是否愿意提交PR? Are you willing to submit a PR?
- [ ] 我愿意提交PR!I'd like to help by submitting a PR!
可以看看是不是416输入时目标太小了,可以先把输入尺寸加大实验一下
同环境版本下,我大致按照你的改动训了是可以训出来mAP的,1epoch有0.036 mAP。visdrone 的模型已开放详见visdrone,且visdrone上已做过对比实验,yolox精度低于ppyoloe很多。
更改了yolox_nano_300e_coco.yml为以下:具体改动点也可以自行和coco原版对比
_BASE_: [
# '../datasets/coco_detection.yml',
'../datasets/visdrone_detection.yml', # wget https://bj.bcebos.com/v1/paddledet/data/smalldet/visdrone.zip
'../runtime.yml',
'./_base_/optimizer_300e.yml',
'./_base_/yolox_cspdarknet.yml',
'./_base_/yolox_reader.yml'
]
depth_mult: 0.33
width_mult: 0.25
log_iter: 100
snapshot_epoch: 2 # 10
weights: output/yolox_nano_300e_coco/model_final
pretrain_weights: https://paddledet.bj.bcebos.com/models/yolox_nano_300e_coco.pdparams
### model config:
# Note: YOLOX-nano use depthwise conv in backbone, neck and head.
YOLOX:
backbone: CSPDarkNet
neck: YOLOCSPPAN
head: YOLOXHead
size_stride: 32
size_range: [10, 20] # multi-scale range [320*320 ~ 640*640]
CSPDarkNet:
arch: "X"
return_idx: [2, 3, 4]
depthwise: True
YOLOCSPPAN:
depthwise: True
YOLOXHead:
depthwise: True
### reader config:
# Note: YOLOX-tiny/nano uses 416*416 for evaluation and inference.

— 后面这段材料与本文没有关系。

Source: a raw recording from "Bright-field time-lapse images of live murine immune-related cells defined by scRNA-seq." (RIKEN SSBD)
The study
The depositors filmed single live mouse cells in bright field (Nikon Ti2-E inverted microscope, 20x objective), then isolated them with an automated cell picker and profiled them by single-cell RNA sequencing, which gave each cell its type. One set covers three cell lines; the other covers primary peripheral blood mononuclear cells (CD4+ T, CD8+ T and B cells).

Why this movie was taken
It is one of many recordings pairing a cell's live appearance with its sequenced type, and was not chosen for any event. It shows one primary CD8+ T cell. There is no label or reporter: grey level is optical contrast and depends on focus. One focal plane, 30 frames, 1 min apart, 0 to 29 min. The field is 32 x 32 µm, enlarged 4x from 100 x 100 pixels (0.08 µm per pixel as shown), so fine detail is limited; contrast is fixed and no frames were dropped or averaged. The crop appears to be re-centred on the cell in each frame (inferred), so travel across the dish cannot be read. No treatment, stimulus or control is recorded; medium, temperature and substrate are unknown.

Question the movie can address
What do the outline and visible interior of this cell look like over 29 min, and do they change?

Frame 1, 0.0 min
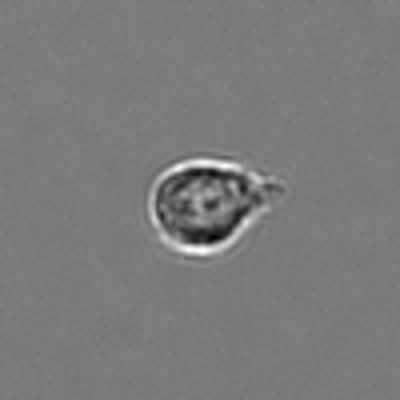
This CD8+ T cell is polarised: a rounded body about 8 µm across tapers at one side into a narrow, lower-contrast projection roughly 2–3 µm long. The size fits a small resting mouse lymphocyte, in which a large nucleus fills most of the cell and leaves only a thin shell of cytoplasm. The mottled interior, with a dark spot near the middle, probably reflects mostly nuclear texture such as chromatin clumps or a nucleolus, but without a label I cannot separate nucleus from organelles.

In other work, T cells hold such shapes through a cortex of actin and myosin II under the membrane. Actin polymerisation pushes a front outward, while myosin contraction rounds the body and gathers a rear stalk, the uropod. Circulating CD8+ cells are often nearly round until chemokine, adhesion or antigen polarises them; none is recorded here.

The projection could therefore be a uropod, a small leading protrusion, a bleb, or a tether to the substrate. A single frame holds no displacement, so it cannot decide. The continuous, smooth outline elsewhere gives no sign of membrane rupture or widespread blebbing. The coming minutes can test whether this asymmetry is stable or is continually remodelled.

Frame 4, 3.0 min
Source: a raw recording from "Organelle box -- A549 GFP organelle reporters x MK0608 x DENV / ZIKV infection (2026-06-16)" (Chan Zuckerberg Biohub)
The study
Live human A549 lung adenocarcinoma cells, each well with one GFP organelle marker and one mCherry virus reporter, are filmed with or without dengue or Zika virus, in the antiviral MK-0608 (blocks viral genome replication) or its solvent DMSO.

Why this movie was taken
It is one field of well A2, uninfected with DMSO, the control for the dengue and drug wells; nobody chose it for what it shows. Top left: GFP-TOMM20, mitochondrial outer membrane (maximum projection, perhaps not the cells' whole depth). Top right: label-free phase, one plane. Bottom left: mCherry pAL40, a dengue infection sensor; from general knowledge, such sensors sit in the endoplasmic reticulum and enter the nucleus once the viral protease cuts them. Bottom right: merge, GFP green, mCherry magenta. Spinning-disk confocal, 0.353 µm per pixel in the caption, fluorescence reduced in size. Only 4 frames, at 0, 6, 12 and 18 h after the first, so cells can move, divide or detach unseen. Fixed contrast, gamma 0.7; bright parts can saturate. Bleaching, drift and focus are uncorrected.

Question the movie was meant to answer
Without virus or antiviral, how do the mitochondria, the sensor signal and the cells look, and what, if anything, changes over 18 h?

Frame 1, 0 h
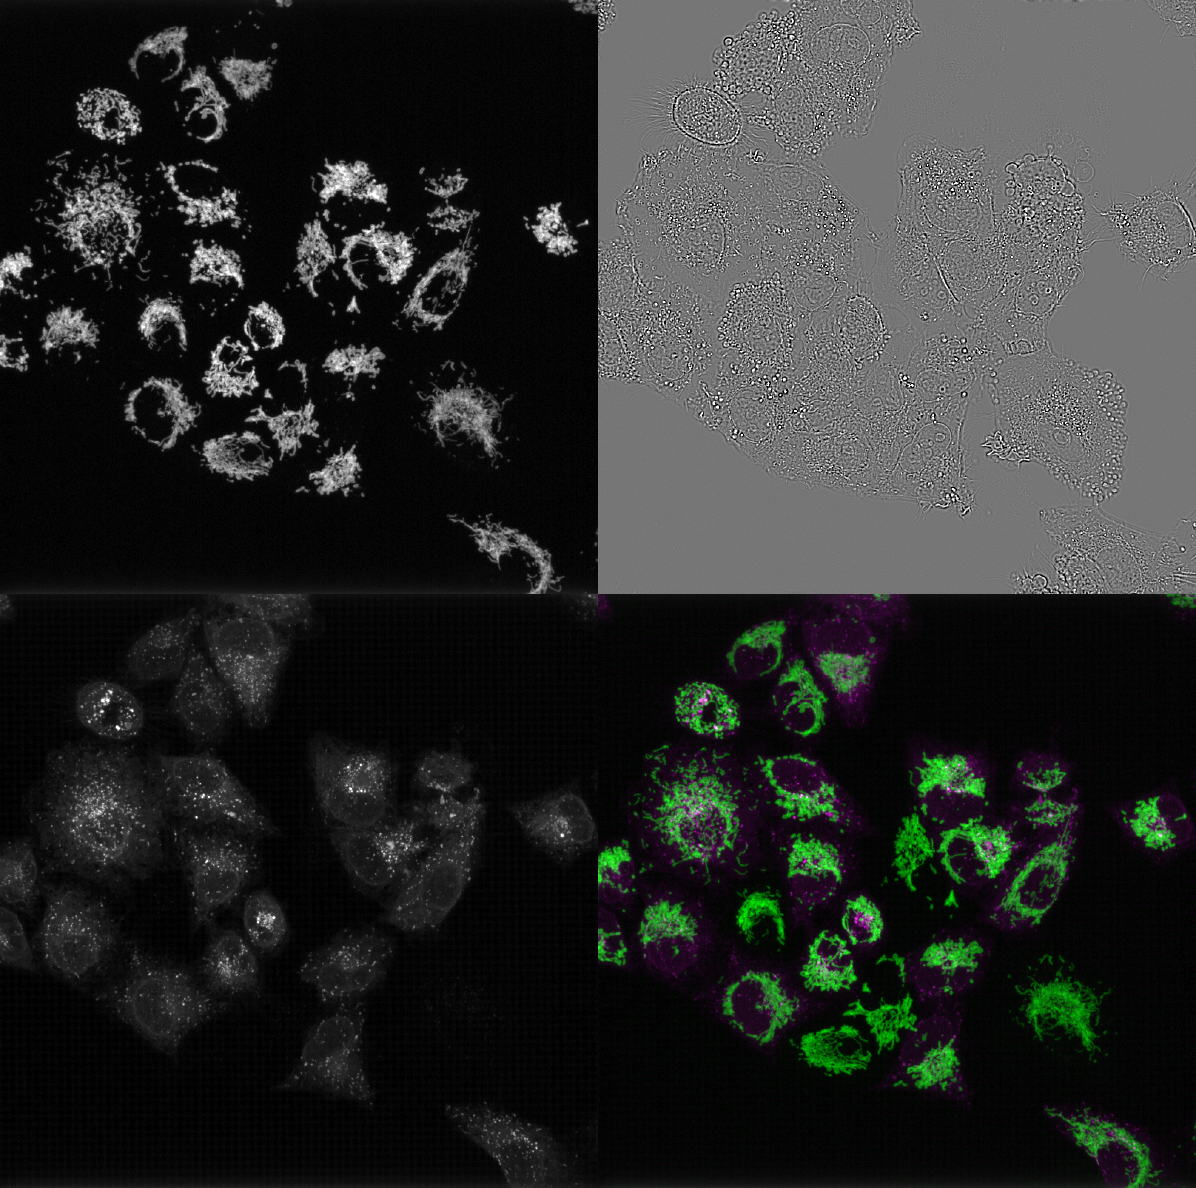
These A549 cells are lung-derived epithelial cells growing as a cohesive island with a few outlying cells. TOMM20, part of the import complex of the mitochondrial outer membrane, outlines tubules that fuse, divide and travel along microtubules. The dengue sensor should stay tethered to the ER until viral protease frees its mCherry to enter the nucleus, the design of a published dengue reporter (PMC9640912). With neither virus nor drug, this well asks how much the organelles, sensor and cells change on their own over 18 h.

At the start most cells look well spread and healthy. Their mitochondria are mainly short to long tubules packed around the nucleus, often as a cap on one side, probably near the centrosome; the flattest cells also send single tubules outward. Two cells are probably dividing. One rounded cell on the island's upper edge hangs on by retraction fibres, its short mitochondria surrounding a clear centre; it is probably in mitosis, although a detaching cell could look similar. At the island's upper right a blebbing pair holds two mirror-image mitochondrial masses that face each other across a narrow gap, with a thin mitochondrial link and bright sensor spots between them. This is probably late cytokinesis, with the mitochondria shared between the daughters.

The sensor is dim and diffuse with bright puncta, perhaps mCherry accumulating in lysosomes or aggregates. Several nuclei already match their cytoplasm, but none clearly outshines it, as expected without protease. Several cells with clear mitochondria show almost no sensor, so expression is mosaic and those cells could not report infection. Phase shows many refractile droplets or vesicles, and some cells are rimmed with beads that bulge past the cell edge like surface blebs, so these belong to the uninfected baseline.

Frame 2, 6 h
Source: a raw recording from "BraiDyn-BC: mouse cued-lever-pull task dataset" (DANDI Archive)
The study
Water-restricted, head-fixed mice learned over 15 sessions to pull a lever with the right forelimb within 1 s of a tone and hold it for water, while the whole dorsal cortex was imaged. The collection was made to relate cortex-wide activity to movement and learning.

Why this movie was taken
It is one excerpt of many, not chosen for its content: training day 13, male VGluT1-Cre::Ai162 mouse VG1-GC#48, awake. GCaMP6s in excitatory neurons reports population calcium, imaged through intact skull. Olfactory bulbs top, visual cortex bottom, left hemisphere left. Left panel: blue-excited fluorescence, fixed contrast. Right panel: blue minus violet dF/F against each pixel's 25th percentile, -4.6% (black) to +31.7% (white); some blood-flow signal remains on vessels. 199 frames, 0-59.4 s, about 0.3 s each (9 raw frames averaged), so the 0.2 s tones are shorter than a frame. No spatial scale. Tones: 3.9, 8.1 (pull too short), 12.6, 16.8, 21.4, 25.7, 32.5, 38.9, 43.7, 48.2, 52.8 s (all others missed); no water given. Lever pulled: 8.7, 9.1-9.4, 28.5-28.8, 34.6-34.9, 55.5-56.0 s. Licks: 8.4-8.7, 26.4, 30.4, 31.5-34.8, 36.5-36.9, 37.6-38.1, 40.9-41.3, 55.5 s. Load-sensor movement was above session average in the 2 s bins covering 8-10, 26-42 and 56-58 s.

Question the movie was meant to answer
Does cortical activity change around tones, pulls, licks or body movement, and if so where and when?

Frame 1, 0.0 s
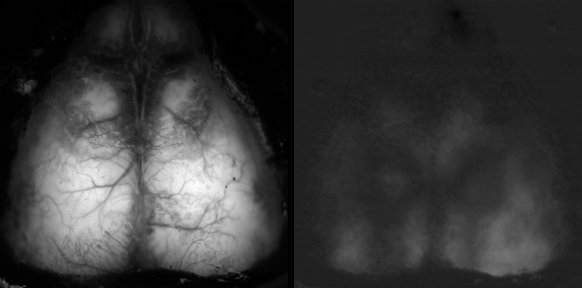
The dorsal cortex of an awake, head-fixed mouse is being watched through the skull, from frontal motor areas behind the olfactory bulbs, through somatosensory cortex, to retrosplenial cortex along the midline and visual cortex at the back. Excitatory neurons carry GCaMP6s, which brightens when spiking and synaptic input raise their calcium. Each pixel pools many cells and their processes, and the sensor's slow decay stretches brief bursts over a second or so. Long-range axons, callosal fibres, thalamic input and neuromodulators link these areas, so in other mouse studies movement and arousal often recruit much of the cortex together. The session asks whether a tone, a right-forelimb pull (driven mainly by left motor cortex), licking or body movement shifts this activity.

No tone, pull or lick has yet been logged, and the cortex is in a mostly quiet state with uneven spontaneous activity. Calcium is moderately raised in posterior cortex, most broadly in right visual cortex and its lateral border, with smaller patches in left visual cortex and beside the posterior midline. Frontal and most somatosensory cortex sit near baseline, apart from a faint medial band on the right. The posterior activity may be ongoing visual or internally generated drive; one frame cannot separate these.

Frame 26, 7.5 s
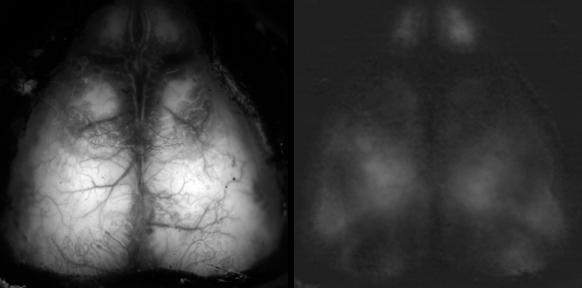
The cortex is cycling through large spontaneous patterns, largely symmetric across the midline, before any logged pull or lick. Visual cortex falls well below its resting level on both sides by 1.2 s, then surges abruptly at 3.0 s together with retrosplenial and medial motor cortex, to about 20% above rest on the left. Frontal cortex follows at 3.3-3.6 s as the posterior signal halves, so the wave starts posteriorly and medially. It precedes the 3.9 s tone, so the tone did not start it; a spontaneous wave or brief arousal shift is more likely. Somatosensory activity, already rising at 3.6 s, peaks on both sides around 4.5 s and outlasts frontal and visual cortex, which are low by 5.1 s; a tone contribution cannot be isolated.

After a lull at 6.3 s, excitatory cells in both somatosensory areas brighten again by 7.5 s, with weaker posterolateral activity. Callosal and shared thalamic input probably coordinate the hemispheres; in other mice ongoing activity is also largely bilateral (PMC6510533). The olfactory bulbs also swing from low to high, perhaps with sniffing, which was not measured. This precedes the 8.1 s tone and later pull; small preparatory movements could contribute, but left motor cortex shows no selective rise.

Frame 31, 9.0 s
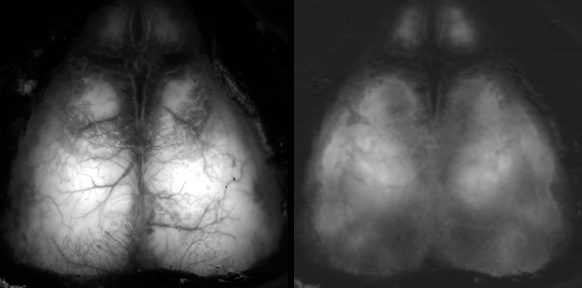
Excitatory cortex goes from a lull to broad, bilateral activation as the mouse hears the tone, licks and begins to pull. Medial and retrosplenial cortex sink to a low around 8.1 s, when anterolateral frontal cortex is already faintly brightening. By 8.4 s, as licking starts, calcium is clearly raised there, in lateral, probably orofacial, somatosensory cortex, and equally in limb and trunk somatosensory cortex. Frontal cortex leads by only about 0.2 s, less than one sample. Limb and trunk cortex then climbs highest, to about 20% by 9.0 s, with a weaker rise in visual cortex. Medial frontal cortex stays dimmer than its lateral neighbour on both sides.

The slight frontal lead and later limb growth fit licking and pulling commands joined by sensory feedback and rising arousal, but near-simultaneous onset leaves the order uncertain. In other mouse studies anterolateral motor cortex carries activity that prepares directional licking (PMC10620095). Tone and movement come too close together to separate, and the near symmetry argues against a purely right-forelimb signal. The brief midline and branching signal at 8.4-8.7 s follows the veins while the brain shows no measurable sideways shift, so a blood-flow change is likelier than neuronal firing.

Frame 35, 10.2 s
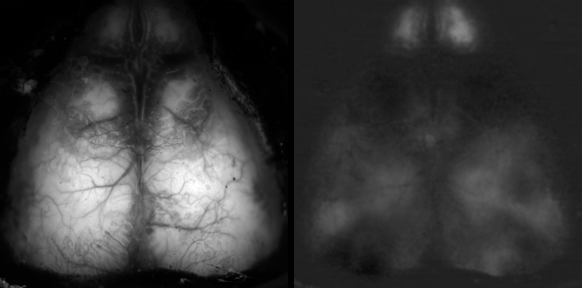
Excitatory activity peaks across the dorsal cortex during the main pull, then collapses within about a second of lever release. At 9.3 s, calcium is high from frontal to somatosensory cortex on both sides, somewhat more broadly on the left. That bias would suit a right-forelimb action, but the shared rise points to whole-body movement and arousal as well.

The cortex then quiets from front to back: frontal areas fade by 9.6-9.9 s, while posterolateral cortex and patches of visual cortex brighten to about 9.6 s before fading. Motor drive may end first, while sensory feedback or arousal outlasts it. By 10.2 s, frontal and left visual cortex are at or slightly below resting level, and right somatosensory and posterolateral cortex keep the most activity. So steep a fall is quick for GCaMP6s, so delayed blood-volume increase, incompletely corrected, may add to it. The olfactory bulbs peak around 9.6 s, later than most of the cortex, and have also lost about a third of their signal by 10.2 s, so they trail the cortical activation here.

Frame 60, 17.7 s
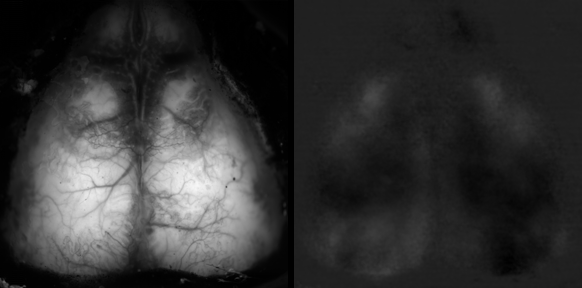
With the pull over, excitatory activity first returns at the back: visual and posterolateral cortex rebound on both sides to about 10-15% at 10.8 s, with weaker hindlimb or trunk activity, while frontal cortex stays at rest. No pull or lick is logged then, so lingering arousal or visual input is a better guess than motor drive. Somatosensory cortex is nearly at rest by 11.4 s and well below it by 12.6 s, while visual cortex is raised, most on the right.

The missed 12.6 s tone is followed by at most a faint frontal rise, and calcium is low almost everywhere at 13.8 s. Frontal and retrosplenial cortex recover by 15.3 s. At 16.8 s, in the sample where the next tone falls, frontal, medial motor and retrosplenial cortex jump together to about 6-9% on both sides. The jump is mostly gone within 0.6 s and no pull follows. It could be a tone response, but the 12.6 s tone produced nothing similar. A second, weaker bilateral anterolateral frontal rise is starting at 17.7 s, perhaps an unexecuted plan or spontaneous activity.

Visual cortex is asymmetric, the higher side switching from right to left. The olfactory bulbs decline over several seconds, more slowly than cortex, perhaps as sniffing wanes.

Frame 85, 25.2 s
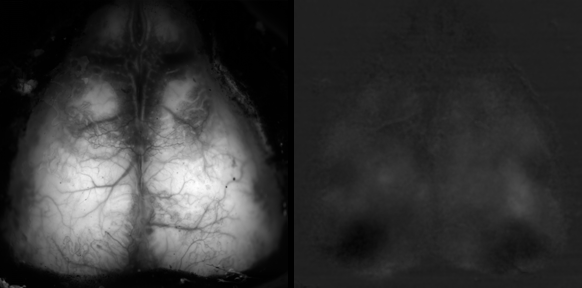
Without a logged pull or lick, and with body movement not above average, excitatory cortex keeps moving through large, mostly bilateral patterns. Visual cortex is raised on the right and low on the left at 18.9 s, reversing the earlier asymmetry. By 20.1 s, anterolateral frontal and retrosplenial cortex are both raised while visual cortex is well below resting level on both sides, probably reflecting opposed spontaneous networks. This stronger frontal rise falls between tones, weakening the unexecuted-plan reading at 17.7 s.

Frontal cortex is already low at 21.6 s, just after the missed 21.4 s tone. GCaMP6s decays slowly, so that fall probably began before the tone. Bilateral somatosensory activity peaks at 24.0 s, late for a direct tone response; small unlogged movements or arousal could drive it. It largely fades by 25.2 s, leaving visual cortex low. The olfactory bulbs now swing within about 1–1.5 s, so their earlier slow decline is not a fixed pace.

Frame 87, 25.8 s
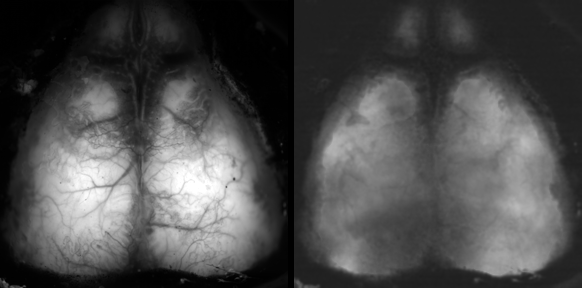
Excitatory neurons across almost the whole dorsal cortex become active together within about 0.6 s, ending the lull. By 25.5 s calcium is already up on both sides, more on the right, and strongest in a right posterolateral somatosensory patch that was faintly active beforehand. By 25.8 s anterolateral frontal and lateral, probably orofacial, somatosensory cortex have risen further. Right visual cortex swings from below rest to clearly raised, while medial left visual and adjoining retrosplenial cortex lag. The olfactory bulbs rise too.

The tone comes at 25.7 s, so the rise probably started before it, though it falls near or within that 0.3 s sample and could have boosted the later growth. No pull is logged, and the next lick comes at 26.4 s. Above-average body movement is logged from the 26 s bin, so arousal or movement onset is a likelier common driver. Lateral frontal and orofacial activity could also include lick preparation, as before the earlier pull.

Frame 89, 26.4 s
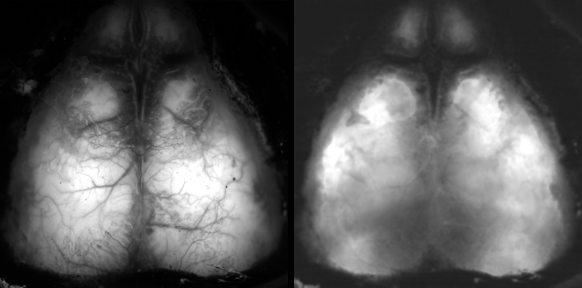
Excitatory activity that began as a broad rise keeps growing in parallel across frontal, motor and the whole somatosensory cortex. From 25.8 to 26.4 s calcium climbs by about 8-14% on both sides in anterolateral frontal, lateral, probably orofacial, and limb and trunk somatosensory cortex alike, and orofacial cortex is the most active at nearly 30%. The frontal and orofacial areas are already strong at 26.1 s, before the logged 26.4 s lick. Retrosplenial and adjoining medial visual cortex rise least, while lateral visual cortex remains raised. Medial frontal cortex again stays below its lateral neighbour, on both sides.

The 8.4 s activation was similarly shared between frontal, orofacial and limb areas. Its return without a logged pull suggests that it belongs to general movement, licking included, rather than the lever action. Growth before the lick fits preparation or unlogged jaw, whisker or limb movement, with sensory feedback possibly adding later. The 25.7 s tone may have promoted this growth, but earlier missed tones evoked nothing comparable, so arousal or movement state probably matters too. Faint midline signal along vessels is probably blood flow.

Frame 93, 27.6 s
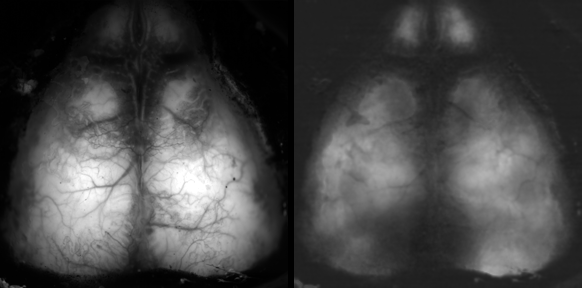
Excitatory activity leaves frontal cortex first, while orofacial, limb and trunk somatosensory cortex stay near their peak, and then subsides across the dorsal cortex. Right anterolateral frontal cortex is still strong at 26.7 s, alongside right lateral somatosensory cortex. By 27.0 s the frontal signal is fading, while the right, probably forelimb, somatosensory region and adjoining motor cortex exceed the display range, with a weaker counterpart on the left; orofacial cortex has barely fallen.

No pull is logged, but body movement is above average in this bin, so limb or postural feedback is a likely driver. The right bias could reflect left-limb movement, which the lever would not register; limb movement itself was not tracked.

By 27.6 s frontal cortex has dropped to about a third of its peak, while limb somatosensory cortex keeps more than half and right posterior visual cortex stays active. This repeats the front-first decline after the earlier pull, so that sequence does not require lever release. Vessels now stand out dark, so blood-volume change may exaggerate the fast fall. The olfactory bulbs peak at 27.0-27.3 s, shortly after most of the cortex, and then dim more slowly.

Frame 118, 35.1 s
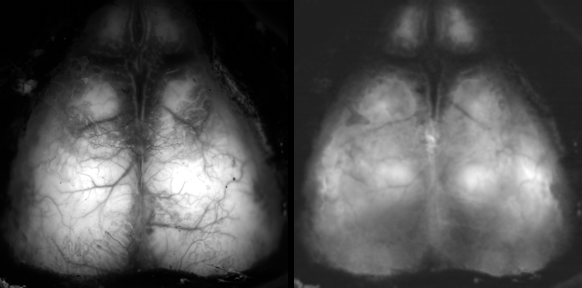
Excitatory cortex stays broadly active through a long period of strong body movement that contains two pulls and a licking bout. At 28.8 s, during a pull without logged licks, calcium is raised mainly in limb and trunk somatosensory cortex on both sides. By 29.1-29.4 s, after lever release and about a second before the next lick, motor, lateral somatosensory and orofacial cortex have roughly doubled, with a smaller frontal rise. Left motor cortex shows no selective rise, and body movement is nearly four times its session average, so whole-body movement and its feedback are a better explanation than a right-forelimb command.

From 30.0 to 31.5 s lateral, probably whisker, somatosensory cortex is the most active area and is stronger on the left, about 25% against 19%, which unilateral whisker or facial movement could produce. Activity stays high in the gap before the 31.5-34.8 s bout and slowly wanes during it, so it does not simply track licking. Retrosplenial and medial visual cortex remain near rest. The 32.5 s tone adds no obvious activation at 32.7 s.

By 35.1 s, just after another pull, paired medial somatosensory patches, probably hindlimb or trunk, brighten strongly, as does right lateral somatosensory cortex. Visual cortex and the olfactory bulbs recover too, suggesting that whole-body movement and arousal joined the pull. A midline signal along the large vein lasts through the licking bout, so it probably reflects blood flow.

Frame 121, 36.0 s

# And multi-scale training setting is in model config, TrainReader's operators use 640*640 as default.
worker_num: 4
TrainReader:
sample_transforms:
- Decode: {}
- Mosaic:
prob: 0.0 # 1.0 in YOLOX-tiny/s/m/l/x
input_dim: [640, 640]
degrees: [-10, 10]
scale: [0.5, 1.5] # [0.1, 2.0] in YOLOX-s/m/l/x
shear: [-2, 2]
translate: [-0.1, 0.1]
enable_mixup: False # True in YOLOX-s/m/l/x
- AugmentHSV: {is_bgr: False, hgain: 5, sgain: 30, vgain: 30}
- PadResize: {target_size: 640}
- RandomFlip: {}
batch_transforms:
- Permute: {}
batch_size: 48 # 8 # 64 will OOM on single P40 GPU
shuffle: True
drop_last: True
collate_batch: False
mosaic_epoch: 30 #285
EvalReader:
sample_transforms:
- Decode: {}
- Resize: {target_size: [416, 416], keep_ratio: True, interp: 1}
- Pad: {size: [416, 416], fill_value: [114., 114., 114.]}
- Permute: {}
batch_size: 8
TestReader:
inputs_def:
image_shape: [3, 416, 416]
sample_transforms:
- Decode: {}
- Resize: {target_size: [416, 416], keep_ratio: True, interp: 1}
- Pad: {size: [416, 416], fill_value: [114., 114., 114.]}
- Permute: {}
batch_size: 1
epoch: 36
LearningRate:
base_lr: 0.001 # 0.01
schedulers:
- !CosineDecay
max_epochs: 36 # 300
min_lr_ratio: 0.05
last_plateau_epochs: 3 # 15
- !ExpWarmup
epochs: 1 # 5
然后单卡训练:
CUDA_VISIBLE_DEVICES=0 python3.7 tools/train.py -c configs/yolox/yolox_nano_300e_coco.yml --amp --eval
我有遇到过类似的问题,我是自己的数据,一开始训练ap是有上升的,后面数据做了一些改动,再训练就不会动了。然后换其他的模型,和数据重新跑一次,再切回来就好了,不知道什么问题,可能是中间过程有什么cache影响了吧?